● Supplied data
--*--
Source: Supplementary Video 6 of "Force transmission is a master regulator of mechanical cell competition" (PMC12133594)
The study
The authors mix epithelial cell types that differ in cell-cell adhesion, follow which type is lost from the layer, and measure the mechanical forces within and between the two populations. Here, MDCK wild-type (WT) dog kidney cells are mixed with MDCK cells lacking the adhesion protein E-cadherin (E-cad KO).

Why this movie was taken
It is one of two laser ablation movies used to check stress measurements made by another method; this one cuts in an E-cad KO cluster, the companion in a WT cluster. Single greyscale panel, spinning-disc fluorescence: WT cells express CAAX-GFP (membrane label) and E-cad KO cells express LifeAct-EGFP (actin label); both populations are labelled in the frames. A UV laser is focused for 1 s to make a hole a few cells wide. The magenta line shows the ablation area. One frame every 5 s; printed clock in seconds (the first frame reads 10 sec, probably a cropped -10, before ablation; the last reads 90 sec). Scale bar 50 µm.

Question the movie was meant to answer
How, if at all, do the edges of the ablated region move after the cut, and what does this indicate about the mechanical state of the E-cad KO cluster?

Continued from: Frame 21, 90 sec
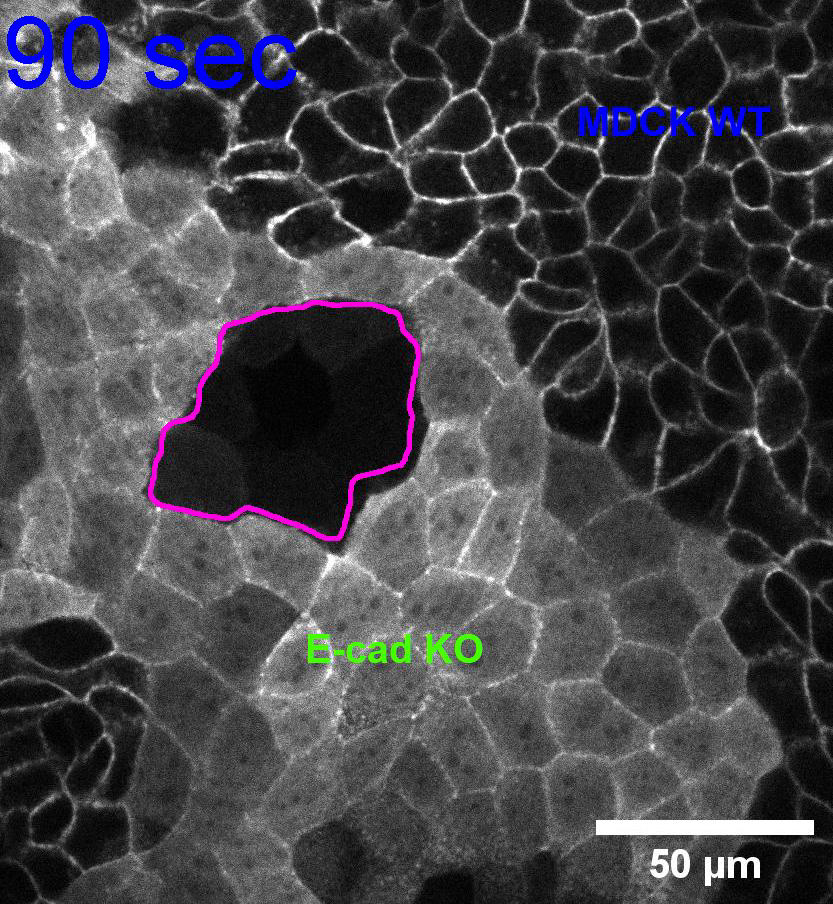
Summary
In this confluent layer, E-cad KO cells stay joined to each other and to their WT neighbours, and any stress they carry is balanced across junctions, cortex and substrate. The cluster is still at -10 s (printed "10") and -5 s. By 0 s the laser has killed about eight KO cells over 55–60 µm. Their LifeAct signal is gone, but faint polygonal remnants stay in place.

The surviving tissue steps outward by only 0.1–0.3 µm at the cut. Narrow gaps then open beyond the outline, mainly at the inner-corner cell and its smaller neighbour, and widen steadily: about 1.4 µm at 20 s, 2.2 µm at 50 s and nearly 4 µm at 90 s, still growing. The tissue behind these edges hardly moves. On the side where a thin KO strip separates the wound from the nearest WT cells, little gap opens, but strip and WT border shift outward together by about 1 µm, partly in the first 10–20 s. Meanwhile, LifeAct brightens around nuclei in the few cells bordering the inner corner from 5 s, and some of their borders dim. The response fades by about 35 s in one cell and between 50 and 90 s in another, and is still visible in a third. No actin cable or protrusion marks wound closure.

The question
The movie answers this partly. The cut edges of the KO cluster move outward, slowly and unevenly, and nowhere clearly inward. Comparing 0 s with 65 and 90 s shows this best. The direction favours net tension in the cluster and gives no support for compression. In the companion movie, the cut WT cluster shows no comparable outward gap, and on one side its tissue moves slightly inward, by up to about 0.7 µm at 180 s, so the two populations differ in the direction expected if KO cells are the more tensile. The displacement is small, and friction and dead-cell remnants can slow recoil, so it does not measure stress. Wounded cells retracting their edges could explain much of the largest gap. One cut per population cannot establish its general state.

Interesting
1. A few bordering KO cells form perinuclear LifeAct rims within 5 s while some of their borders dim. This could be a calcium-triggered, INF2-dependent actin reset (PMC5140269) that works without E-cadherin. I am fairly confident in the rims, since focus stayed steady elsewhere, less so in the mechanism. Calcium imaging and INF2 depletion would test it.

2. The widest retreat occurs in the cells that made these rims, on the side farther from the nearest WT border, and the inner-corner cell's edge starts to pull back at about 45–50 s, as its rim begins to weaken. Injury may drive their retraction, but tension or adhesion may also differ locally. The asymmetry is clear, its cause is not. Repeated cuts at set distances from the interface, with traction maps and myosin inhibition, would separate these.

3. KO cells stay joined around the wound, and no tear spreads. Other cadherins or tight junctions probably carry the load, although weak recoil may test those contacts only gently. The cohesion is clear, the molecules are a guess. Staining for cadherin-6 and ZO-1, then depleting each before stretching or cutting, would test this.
--*--
Of the lines in the data, report each one containing the string "mechanical".

● Answer for the task
Source: Supplementary Video 6 of "Force transmission is a master regulator of mechanical cell competition" (PMC12133594)
The authors mix epithelial cell types that differ in cell-cell adhesion, follow which type is lost from the layer, and measure the mechanical forces within and between the two populations. Here, MDCK wild-type (WT) dog kidney cells are mixed with MDCK cells lacking the adhesion protein E-cadherin (E-cad KO).
How, if at all, do the edges of the ablated region move after the cut, and what does this indicate about the mechanical state of the E-cad KO cluster?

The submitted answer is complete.